The petitioner and appellee contends that signatures of the three witnesses
on the left-hand margin conform substantially to the law and may be
deemed as their signatures to the attestation clause. This is untenable,
because said signatures are in compliance with the legal mandate that the
will be signed on the left-hand margin of all its pages. If an attestation
clause not signed by the three witnesses at the bottom thereof, be admitted
as sufficient, it would be easy to add such clause to a will on a subsequent
occasion and in the absence of the testator and any or all of the witnesses.

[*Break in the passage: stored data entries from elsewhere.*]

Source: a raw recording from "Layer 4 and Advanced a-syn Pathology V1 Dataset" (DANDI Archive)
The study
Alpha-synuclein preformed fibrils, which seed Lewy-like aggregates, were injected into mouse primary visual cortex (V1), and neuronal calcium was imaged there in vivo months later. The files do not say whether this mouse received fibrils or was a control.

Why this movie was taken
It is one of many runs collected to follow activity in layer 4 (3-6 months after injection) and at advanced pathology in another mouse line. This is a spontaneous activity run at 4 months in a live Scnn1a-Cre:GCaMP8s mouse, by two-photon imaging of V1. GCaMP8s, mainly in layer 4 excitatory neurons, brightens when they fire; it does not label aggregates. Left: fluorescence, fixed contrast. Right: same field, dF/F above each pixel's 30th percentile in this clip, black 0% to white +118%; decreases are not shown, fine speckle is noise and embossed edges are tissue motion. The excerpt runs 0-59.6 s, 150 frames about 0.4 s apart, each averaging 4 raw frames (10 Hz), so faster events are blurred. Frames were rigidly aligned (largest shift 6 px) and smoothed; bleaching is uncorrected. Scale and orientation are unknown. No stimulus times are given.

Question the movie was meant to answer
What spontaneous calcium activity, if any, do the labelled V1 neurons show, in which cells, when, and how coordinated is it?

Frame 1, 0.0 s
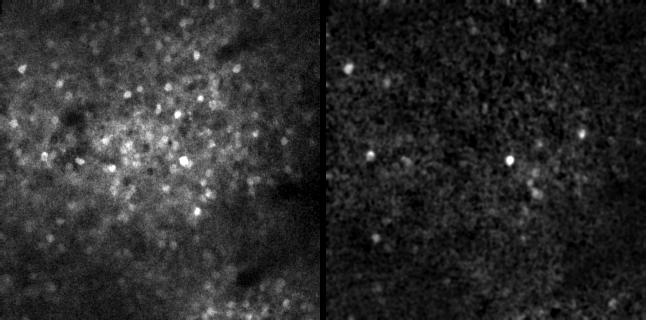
Layer 4 excitatory neurons in mouse V1 receive visual input from the thalamus, amplify it through recurrent connections and pass it on, largely to layer 2/3. Without a timed stimulus, their firing reflects ongoing thalamic and cortical drive, which in other work varies with arousal and locomotion. Spikes open voltage-gated calcium channels, and GCaMP8s in the soma brightens as calcium enters, so each cell's fluorescence reports its recent firing. The study asks whether seeded alpha-synuclein pathology alters this activity, but this mouse's treatment is unknown and aggregates are unlabelled.

The labelled population is dense, with many small round somata set in a diffuse glow that probably comes from neuropil and out-of-focus cells; the dark gaps are probably blood vessels. Steady brightness also depends on indicator expression and focus, so many bright somata need not be firing.

Activity at this moment is sparse. One central neuron is far above its own baseline, and a few widely separated cells are also raised, while a small group beside the central neuron shows weaker elevation. Most somata, including several bright ones, stay near baseline. The network is therefore not in a population-wide burst, but one frame cannot show whether these cells began firing together or are at different stages of calcium decay.

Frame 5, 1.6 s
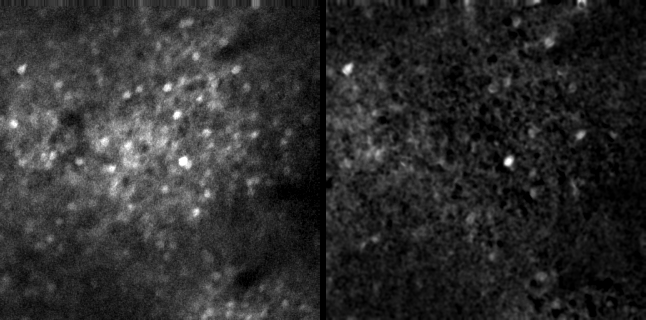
The active layer 4 neurons follow separate time courses rather than rising and falling as one ensemble. The central neuron stays far above baseline throughout. jGCaMP8s signals in mouse V1 halve within a few tenths of a second once a visual stimulus ends [PMC10060165], so this cell probably keeps spiking, although display saturation could hide a partial decay. The upper-left neuron sags by 0.8 s and is strong again by 1.6 s, suggesting renewed firing, while the neuron toward the opposite side strengthens up to 0.8 s and then weakens. The left-hand neuron is already fading by 0.8 s, before the tissue visibly shifts, which fits calcium clearance after its firing slowed.

At 1.2 s the tissue is smeared, probably because the mouse moved. In the same frame diffuse signal rises across the whole field, strongest around the left-hand cells by 1.6 s, and several somata change sharpness or drop out. Movement-linked arousal could recruit neuropil, but locomotion drives V1 excitatory cells much less in darkness than with visual input, in layer 4 as in layer 2/3 [PMC5030095], and the visual conditions here are not stated. A focus or general brightness change explains the rise equally well, since dim and bright tissue gain in similar proportion. It is not yet evidence of coordinated firing.

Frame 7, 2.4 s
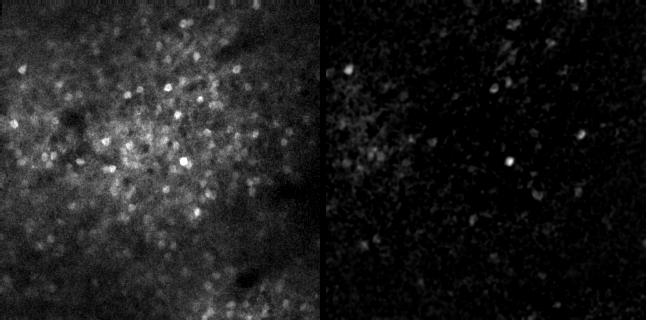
The diffuse signal subsides while a few layer 4 neurons stay active, so their sustained calcium does not depend on that brief field-wide rise. The glow starts to fall by 2.0 s and takes its largest step by 2.4 s, leaving a weak patch around the left-hand cells. Fading neuropil calcium after a short, movement-linked input would fit this speed. But many somata sharpen as the glow drops, so tissue settling back into focus probably contributes, and the two cannot be separated here.

The central neuron remains far above baseline, supporting continued spiking, and the upper-left and right-hand neurons stay raised while slowly declining. A pair of left-hand somata dims with its surroundings, so its signal may include neuropil contamination. A small cell beside the upper vessel rises with the glow, peaks at 2.0 s and has halved by 2.4 s, while one nearer the centre stays modestly raised after the glow has gone; both could be firing weakly or refocusing. Only a handful of somata are raised at the height of the diffuse rise, so no somatic ensemble accompanied it.

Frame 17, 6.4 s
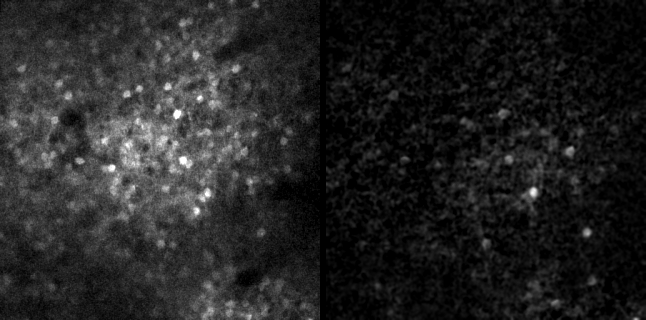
Activity passes from one set of layer 4 neurons to another. The central neuron dims steadily from 2.4 to 5.2 s, to about a third of the ceiling it held before, and starts to recover at 6.0 s. This is slower than GCaMP8s decay after a brief burst, so its firing probably tapers rather than stops abruptly. The upper-left and right-hand neurons also fade, at their own rates, and by 5.2 s only about one soma in a hundred is raised.

A neuron just below and to the right of the central one switches on between 3.6 and 4.4 s, weakens by 5.2 s, and is brightest at 6.4 s, suggesting renewed firing. Fine extensions around it may be its own dendrites filling with calcium, or active neuropil nearby.

At 6.4 s a diffuse rise spreads across much of the field, strongest around this cell. A few scattered somata brighten in the same frame: one in the sparse tissue to its lower right, the bright cell above the centre, and a right-hand neuron slightly below the one active at the start. Shared input probably recruits neuropil and this small subset. The tissue is not smeared as at 1.2 s, but a focus shift may contribute to the glow.

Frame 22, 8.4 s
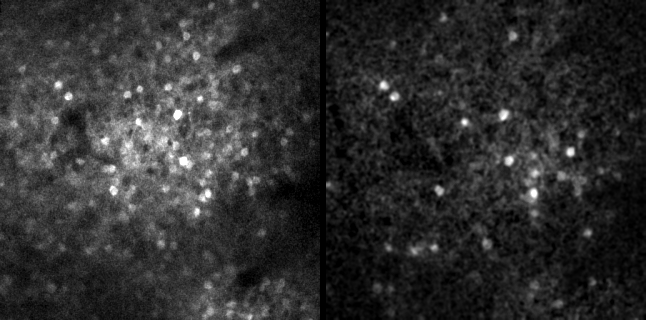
Layer 4 activity shifts from staggered firing in a few neurons to a much broader, partly synchronous recruitment: about one labelled soma in ten is raised by 8.4 s, against one in a hundred at 5.2 s. The neuron below and right of the centre stays far above baseline throughout, so it probably keeps spiking. The cell above the centre strengthens by 6.8 s, while the one in the sparse lower-right tissue peaks around 6.8-7.2 s and then fades.

Between 7.6 and 8.0 s, two adjacent upper-left neurons and another nearer the centre switch on together and stay raised. By 8.4 s the central neuron has strengthened again, as has the right-hand neuron that came on at 6.4 s, which is not the right-hand cell of the opening seconds. A lower-left cell is climbing, and a row of somata below it starts to rise with it. The diffuse signal, weaker at 7.6 s, also returns. Shared thalamic or recurrent input, perhaps with a change in arousal, could drive this scattered subset, each cell responding at its own threshold. Hardly any somata dim in exchange, which argues against a simple shift to another focal plane, and the abrupt, cell-specific rises favour firing. Most somata remain near baseline, so this is not a population-wide burst.

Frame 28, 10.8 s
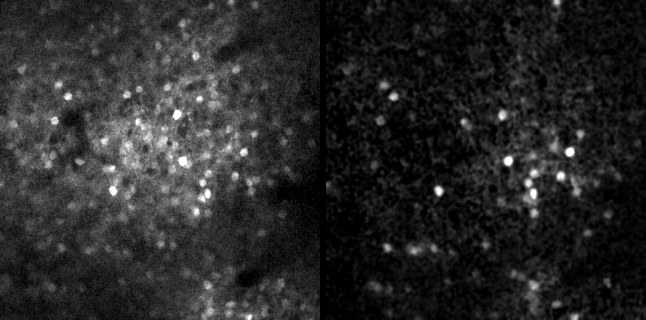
Layer 4 holds its broad recruitment, with the strongest activity in a local group right of and below the centre, while the neurons recruited together at upper left partly separate. That upper-left pair fades in parallel until 9.6 s, but at 10.0 s only the lower cell clearly rebrightens, so a shared onset does not keep the two cells locked. A third neuron below them switches on in the same frame; its ring shape fits cytosolic GCaMP8s excluded from the nucleus. The cell nearer the centre also dims, and an immediate neighbour joins it by 9.6-10.0 s, then weakens.

The central, right-hand and lower-left neurons stay active and strengthen, as does a cell below the right-hand one. A neuron touching the persistently active cell below and right of centre climbs steeply around 9.6-10.4 s. The row of somata at lower left and a cell near the bottom edge climb more slowly over the same seconds, so the recruitment reaches well beyond the local group. Diffuse signal dips only modestly after 8.8 s and stays high, strongest around this group. Sustained shared thalamic or recurrent drive could explain cells rising together at different speeds. Most somata still remain near baseline.

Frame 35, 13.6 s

Wherefore, the appealed decision is reversed and the probate of the will in
question denied. So ordered with costs against the petitioner and appellee.
DISSENTING
The following observation made by this court in the Abangan case is very
fitting:
We should not also overlook the liberal trend of the New Civil Code in the
matter of interpretation of wills, the purpose of which, in case of doubt, is
to give such interpretation that would have the effect of preventing
intestacy (articles 788 and 791, New Civil Code).
DISSENTING
TUASON, J.,
I concur in Mr. Justice Bautista's dissenting opinion and may add that the
majority decision erroneously sets down as a fact that the attestation clause
was not signed, when the witnesses signatures appear on the left margin
and the real and only question is whether such signatures are legally
sufficient.
The only answer, in our humble opinion, is yes. The law on wills does not
provide that the attesting witness should sign the clause at the bottom. In
the absence of such provision, there is no reason why signatures on the
margin are not good. A letter is not any the less the writer's simply because
it was signed, not at the conventional place but on the side or on top.